▶ TRY IT
Your answer must be every line of the data below that holds the string "living", copied exactly.

◇ ◇ ◇ ◇ ◇ ◇ ◇

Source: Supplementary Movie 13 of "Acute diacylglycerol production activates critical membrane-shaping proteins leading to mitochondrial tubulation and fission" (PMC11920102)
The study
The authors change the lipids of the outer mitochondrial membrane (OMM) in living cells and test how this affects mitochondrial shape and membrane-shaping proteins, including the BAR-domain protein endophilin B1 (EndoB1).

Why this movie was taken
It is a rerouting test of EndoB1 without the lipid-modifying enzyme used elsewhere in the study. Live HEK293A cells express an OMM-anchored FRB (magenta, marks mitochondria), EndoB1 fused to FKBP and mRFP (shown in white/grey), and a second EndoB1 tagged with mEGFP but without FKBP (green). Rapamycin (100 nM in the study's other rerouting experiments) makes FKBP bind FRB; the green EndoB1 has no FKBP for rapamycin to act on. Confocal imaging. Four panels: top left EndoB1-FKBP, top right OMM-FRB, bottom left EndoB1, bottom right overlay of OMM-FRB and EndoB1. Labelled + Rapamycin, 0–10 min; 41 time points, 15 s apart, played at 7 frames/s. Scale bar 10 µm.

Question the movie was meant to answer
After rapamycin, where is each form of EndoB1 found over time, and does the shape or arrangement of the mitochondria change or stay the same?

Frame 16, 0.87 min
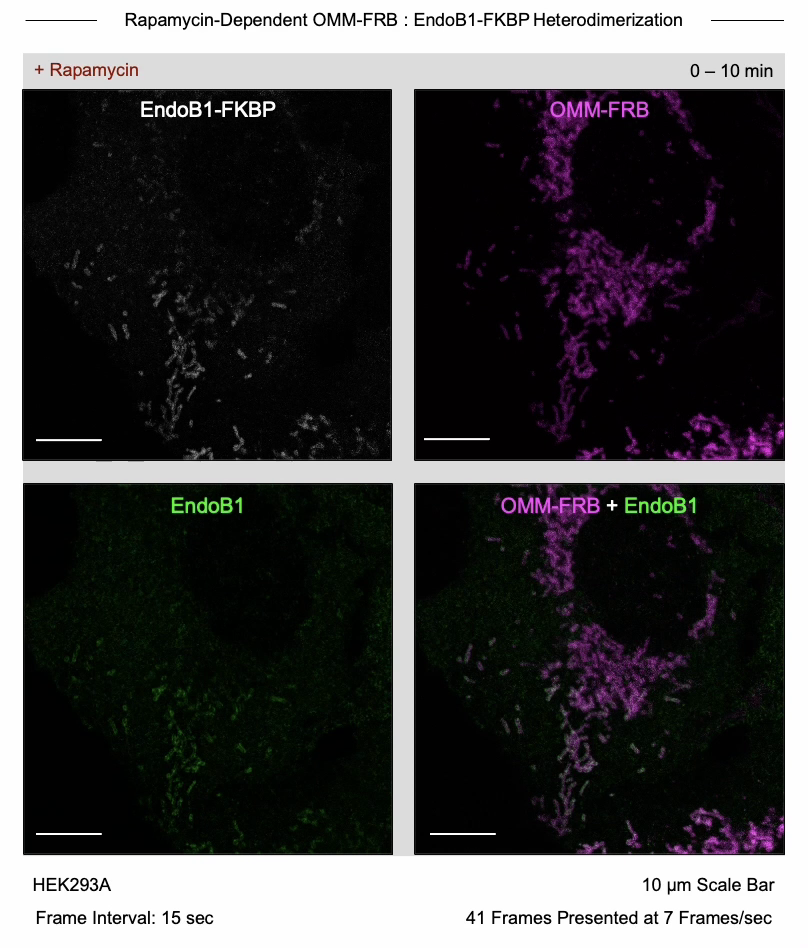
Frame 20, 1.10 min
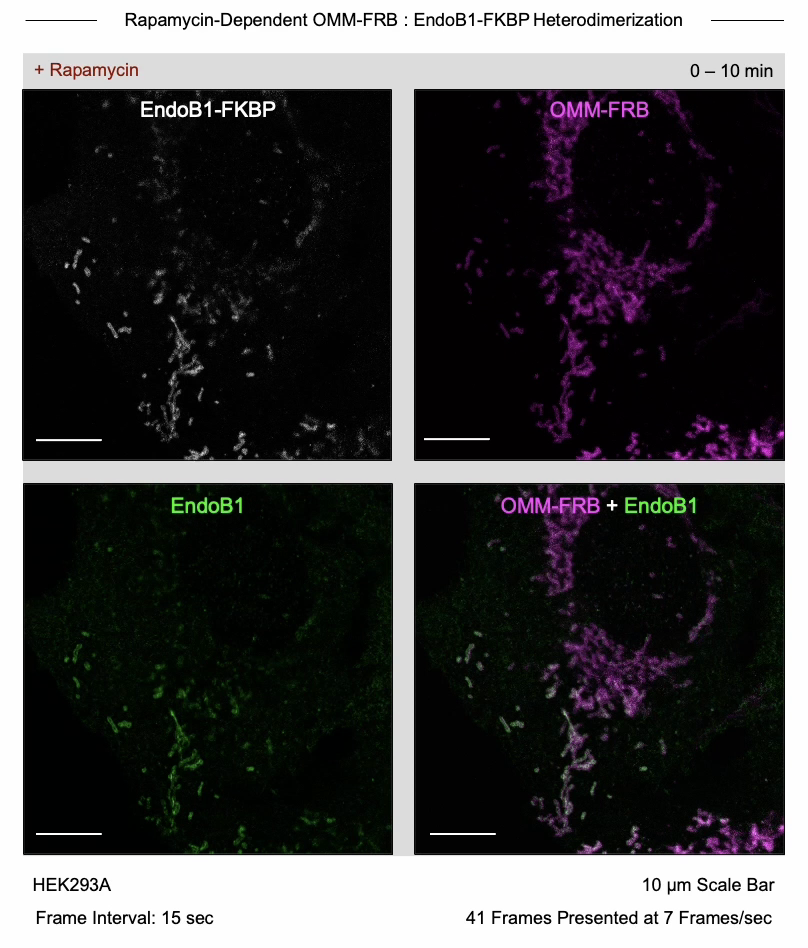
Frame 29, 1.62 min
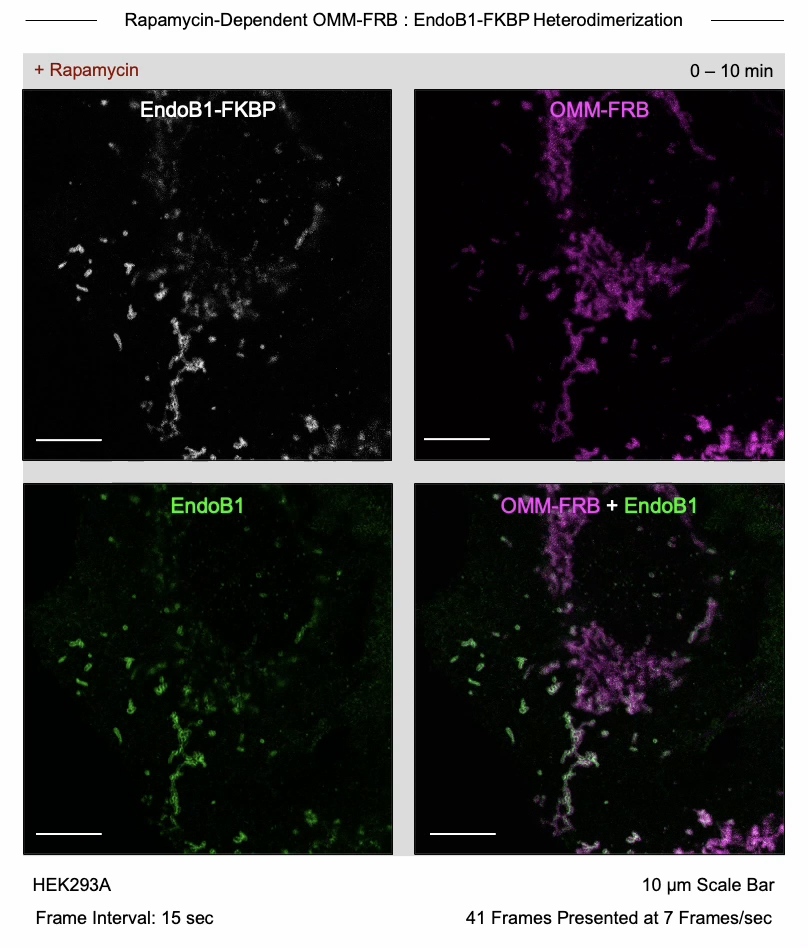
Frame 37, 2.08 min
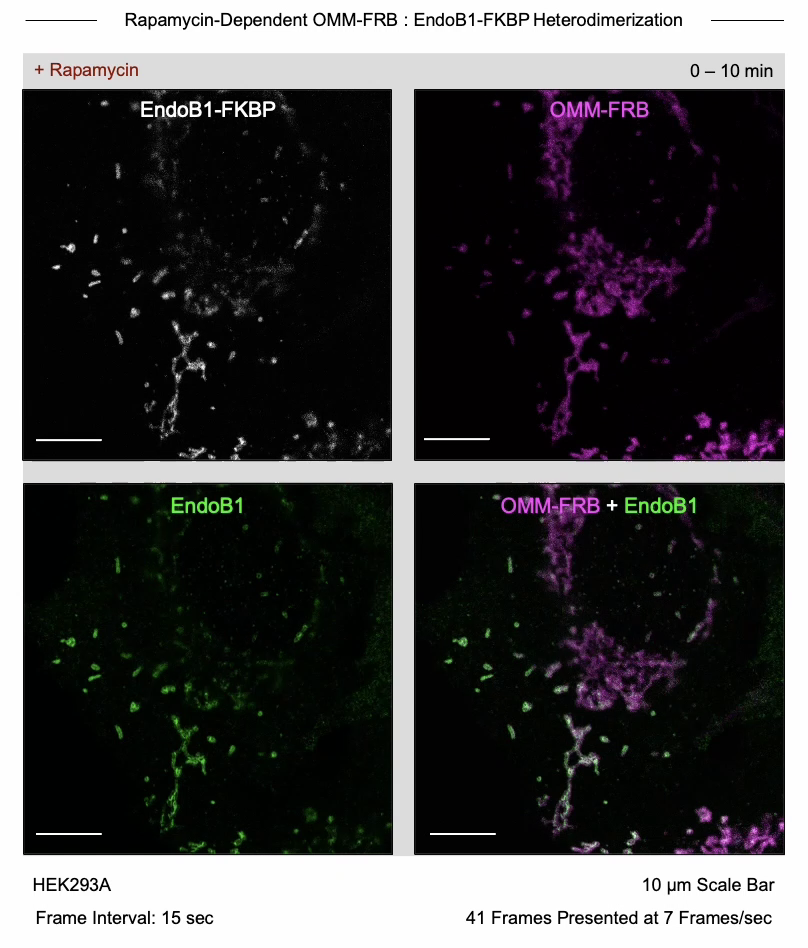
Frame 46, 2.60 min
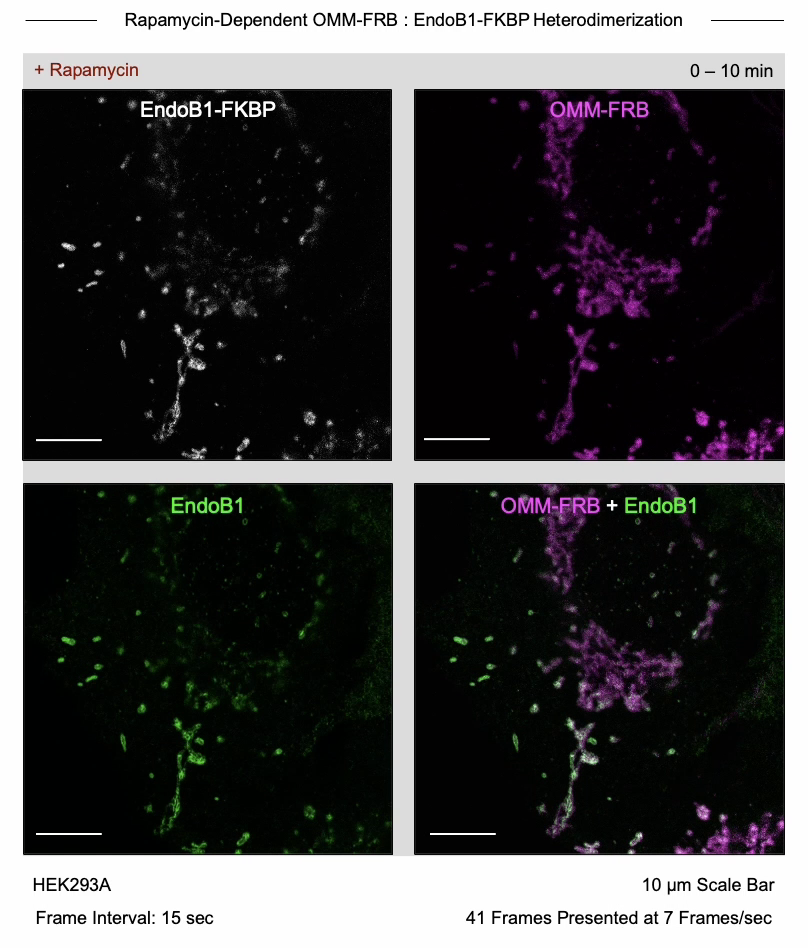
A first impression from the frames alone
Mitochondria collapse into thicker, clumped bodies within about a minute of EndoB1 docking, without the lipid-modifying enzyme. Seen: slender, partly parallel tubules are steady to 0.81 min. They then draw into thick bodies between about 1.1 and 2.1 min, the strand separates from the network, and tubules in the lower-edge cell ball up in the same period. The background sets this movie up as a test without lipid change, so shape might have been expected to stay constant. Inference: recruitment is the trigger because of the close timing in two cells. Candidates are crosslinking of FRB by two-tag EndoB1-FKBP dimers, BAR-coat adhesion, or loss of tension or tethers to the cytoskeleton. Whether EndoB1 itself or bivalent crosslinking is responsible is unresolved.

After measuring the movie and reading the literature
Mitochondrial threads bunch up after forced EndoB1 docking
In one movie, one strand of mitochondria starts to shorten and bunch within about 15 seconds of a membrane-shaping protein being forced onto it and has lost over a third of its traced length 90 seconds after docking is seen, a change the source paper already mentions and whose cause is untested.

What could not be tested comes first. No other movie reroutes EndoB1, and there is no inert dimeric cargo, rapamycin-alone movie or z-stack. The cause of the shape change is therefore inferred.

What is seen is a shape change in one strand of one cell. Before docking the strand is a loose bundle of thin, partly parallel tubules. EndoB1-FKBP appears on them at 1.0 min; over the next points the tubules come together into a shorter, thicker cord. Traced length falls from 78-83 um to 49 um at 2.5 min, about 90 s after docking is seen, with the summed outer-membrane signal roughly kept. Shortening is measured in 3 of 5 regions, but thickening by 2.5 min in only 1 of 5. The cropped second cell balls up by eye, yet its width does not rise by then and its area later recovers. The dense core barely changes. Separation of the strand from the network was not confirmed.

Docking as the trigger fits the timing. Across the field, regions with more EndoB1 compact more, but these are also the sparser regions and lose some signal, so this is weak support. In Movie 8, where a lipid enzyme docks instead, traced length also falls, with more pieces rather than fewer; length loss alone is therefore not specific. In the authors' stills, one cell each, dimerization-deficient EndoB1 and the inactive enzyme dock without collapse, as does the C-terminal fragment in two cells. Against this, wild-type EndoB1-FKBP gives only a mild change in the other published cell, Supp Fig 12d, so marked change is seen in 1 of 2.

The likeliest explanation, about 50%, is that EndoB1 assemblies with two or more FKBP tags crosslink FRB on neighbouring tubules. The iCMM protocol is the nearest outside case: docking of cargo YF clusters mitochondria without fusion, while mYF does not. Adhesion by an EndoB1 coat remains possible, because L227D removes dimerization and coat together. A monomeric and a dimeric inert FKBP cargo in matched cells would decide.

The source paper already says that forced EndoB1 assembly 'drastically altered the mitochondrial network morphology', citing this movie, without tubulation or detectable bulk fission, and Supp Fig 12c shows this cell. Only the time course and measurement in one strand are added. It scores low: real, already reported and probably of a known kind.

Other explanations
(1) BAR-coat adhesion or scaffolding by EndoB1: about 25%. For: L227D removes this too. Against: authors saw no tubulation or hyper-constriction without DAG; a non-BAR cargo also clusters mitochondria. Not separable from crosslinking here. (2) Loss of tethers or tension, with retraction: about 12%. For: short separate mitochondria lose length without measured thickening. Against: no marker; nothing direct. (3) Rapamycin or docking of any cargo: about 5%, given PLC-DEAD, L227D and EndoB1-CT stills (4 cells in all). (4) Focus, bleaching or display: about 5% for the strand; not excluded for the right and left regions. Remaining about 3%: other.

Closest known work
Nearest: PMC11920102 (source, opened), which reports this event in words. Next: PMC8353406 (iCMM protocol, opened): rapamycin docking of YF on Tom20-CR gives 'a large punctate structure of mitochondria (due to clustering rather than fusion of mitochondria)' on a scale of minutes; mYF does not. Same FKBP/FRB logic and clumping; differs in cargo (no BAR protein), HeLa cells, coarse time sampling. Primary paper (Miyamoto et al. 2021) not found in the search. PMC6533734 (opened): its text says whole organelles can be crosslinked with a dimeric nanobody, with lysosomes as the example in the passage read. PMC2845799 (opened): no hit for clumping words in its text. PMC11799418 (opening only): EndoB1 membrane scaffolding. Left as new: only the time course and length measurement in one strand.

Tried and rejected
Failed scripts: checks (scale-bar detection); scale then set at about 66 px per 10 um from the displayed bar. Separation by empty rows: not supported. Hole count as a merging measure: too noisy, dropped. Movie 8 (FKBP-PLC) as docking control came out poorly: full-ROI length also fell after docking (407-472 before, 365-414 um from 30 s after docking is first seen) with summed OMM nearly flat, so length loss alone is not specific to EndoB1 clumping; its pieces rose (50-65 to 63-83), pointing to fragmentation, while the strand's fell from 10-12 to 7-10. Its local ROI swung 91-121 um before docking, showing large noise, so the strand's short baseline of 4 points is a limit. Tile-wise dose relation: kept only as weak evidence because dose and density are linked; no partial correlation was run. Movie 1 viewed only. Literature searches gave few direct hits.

◇ ◇ ◇ ◇ ◇ ◇ ◇

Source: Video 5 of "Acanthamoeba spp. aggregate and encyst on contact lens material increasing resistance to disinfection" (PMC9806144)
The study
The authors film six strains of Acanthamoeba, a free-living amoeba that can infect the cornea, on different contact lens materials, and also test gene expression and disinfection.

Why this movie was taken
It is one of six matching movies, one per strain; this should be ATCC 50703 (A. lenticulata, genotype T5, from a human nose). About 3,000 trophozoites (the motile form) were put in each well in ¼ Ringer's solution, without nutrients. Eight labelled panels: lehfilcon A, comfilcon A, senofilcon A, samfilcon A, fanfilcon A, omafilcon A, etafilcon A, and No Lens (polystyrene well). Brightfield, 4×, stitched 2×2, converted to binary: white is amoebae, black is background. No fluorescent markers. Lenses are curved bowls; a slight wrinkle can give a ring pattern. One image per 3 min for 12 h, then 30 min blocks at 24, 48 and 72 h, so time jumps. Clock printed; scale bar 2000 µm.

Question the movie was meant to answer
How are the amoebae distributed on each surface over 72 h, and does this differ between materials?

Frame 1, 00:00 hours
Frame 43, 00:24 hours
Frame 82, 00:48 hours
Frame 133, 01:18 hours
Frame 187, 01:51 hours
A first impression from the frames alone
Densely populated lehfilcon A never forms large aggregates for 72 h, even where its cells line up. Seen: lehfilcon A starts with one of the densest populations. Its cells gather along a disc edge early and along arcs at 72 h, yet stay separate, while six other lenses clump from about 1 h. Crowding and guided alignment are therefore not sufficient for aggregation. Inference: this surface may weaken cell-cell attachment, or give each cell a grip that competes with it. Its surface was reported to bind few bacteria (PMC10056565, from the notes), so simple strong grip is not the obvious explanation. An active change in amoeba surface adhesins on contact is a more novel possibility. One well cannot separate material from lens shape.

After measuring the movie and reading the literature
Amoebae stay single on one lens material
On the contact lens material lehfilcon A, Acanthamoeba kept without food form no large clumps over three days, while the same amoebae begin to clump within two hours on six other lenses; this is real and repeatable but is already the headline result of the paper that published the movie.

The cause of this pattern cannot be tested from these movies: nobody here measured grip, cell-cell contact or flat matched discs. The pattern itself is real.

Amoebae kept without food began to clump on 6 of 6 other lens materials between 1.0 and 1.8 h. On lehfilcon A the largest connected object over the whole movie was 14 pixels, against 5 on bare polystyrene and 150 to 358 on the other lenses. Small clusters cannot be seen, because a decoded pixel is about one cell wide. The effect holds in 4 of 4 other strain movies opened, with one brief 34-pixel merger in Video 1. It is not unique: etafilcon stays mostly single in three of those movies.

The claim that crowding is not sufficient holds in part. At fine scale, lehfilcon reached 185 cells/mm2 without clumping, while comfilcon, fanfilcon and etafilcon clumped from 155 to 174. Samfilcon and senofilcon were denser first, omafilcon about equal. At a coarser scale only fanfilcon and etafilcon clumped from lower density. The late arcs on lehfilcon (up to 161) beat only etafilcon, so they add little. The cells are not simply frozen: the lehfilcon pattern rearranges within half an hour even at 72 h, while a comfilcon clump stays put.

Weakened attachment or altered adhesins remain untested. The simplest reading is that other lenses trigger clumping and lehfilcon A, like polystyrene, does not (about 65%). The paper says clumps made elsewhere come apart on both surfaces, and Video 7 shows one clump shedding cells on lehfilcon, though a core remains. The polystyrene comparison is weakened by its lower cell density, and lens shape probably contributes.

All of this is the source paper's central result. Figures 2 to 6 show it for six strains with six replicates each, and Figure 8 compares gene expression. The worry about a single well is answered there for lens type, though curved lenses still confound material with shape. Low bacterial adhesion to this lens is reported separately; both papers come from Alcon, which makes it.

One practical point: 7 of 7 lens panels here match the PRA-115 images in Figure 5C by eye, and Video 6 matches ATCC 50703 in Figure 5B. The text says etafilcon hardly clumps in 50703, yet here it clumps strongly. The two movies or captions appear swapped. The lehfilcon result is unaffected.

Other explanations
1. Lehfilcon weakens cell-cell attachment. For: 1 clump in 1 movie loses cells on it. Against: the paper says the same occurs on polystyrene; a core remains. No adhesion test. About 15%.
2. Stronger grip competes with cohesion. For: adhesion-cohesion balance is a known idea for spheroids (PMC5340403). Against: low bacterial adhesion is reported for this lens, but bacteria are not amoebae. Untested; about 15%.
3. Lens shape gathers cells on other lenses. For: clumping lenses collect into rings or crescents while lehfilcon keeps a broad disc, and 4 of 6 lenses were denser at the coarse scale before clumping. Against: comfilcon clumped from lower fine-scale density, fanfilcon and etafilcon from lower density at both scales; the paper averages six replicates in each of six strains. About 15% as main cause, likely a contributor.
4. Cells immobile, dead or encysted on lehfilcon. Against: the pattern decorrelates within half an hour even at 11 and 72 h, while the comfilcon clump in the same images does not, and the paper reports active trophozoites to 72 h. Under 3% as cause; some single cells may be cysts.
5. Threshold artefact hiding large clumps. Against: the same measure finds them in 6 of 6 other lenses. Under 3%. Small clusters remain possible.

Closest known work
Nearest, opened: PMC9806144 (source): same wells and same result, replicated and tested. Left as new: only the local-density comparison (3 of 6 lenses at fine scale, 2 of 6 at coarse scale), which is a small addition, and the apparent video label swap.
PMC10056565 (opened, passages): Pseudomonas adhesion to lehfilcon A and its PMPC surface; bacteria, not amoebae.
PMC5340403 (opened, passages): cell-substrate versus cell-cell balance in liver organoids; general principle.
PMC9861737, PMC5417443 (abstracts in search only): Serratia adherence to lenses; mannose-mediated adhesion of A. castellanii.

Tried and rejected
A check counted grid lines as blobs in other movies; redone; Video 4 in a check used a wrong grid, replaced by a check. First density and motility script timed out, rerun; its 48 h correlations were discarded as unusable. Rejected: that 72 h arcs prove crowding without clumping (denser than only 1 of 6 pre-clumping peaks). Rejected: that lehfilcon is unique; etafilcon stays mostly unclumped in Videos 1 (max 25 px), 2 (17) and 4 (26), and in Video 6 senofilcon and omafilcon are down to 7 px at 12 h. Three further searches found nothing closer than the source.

◇ ◇ ◇ ◇ ◇ ◇ ◇

▶ ANSWER FOR THIS EXERCISE
The authors change the lipids of the outer mitochondrial membrane (OMM) in living cells and test how this affects mitochondrial shape and membrane-shaping proteins, including the BAR-domain protein endophilin B1 (EndoB1).
The authors film six strains of Acanthamoeba, a free-living amoeba that can infect the cornea, on different contact lens materials, and also test gene expression and disinfection.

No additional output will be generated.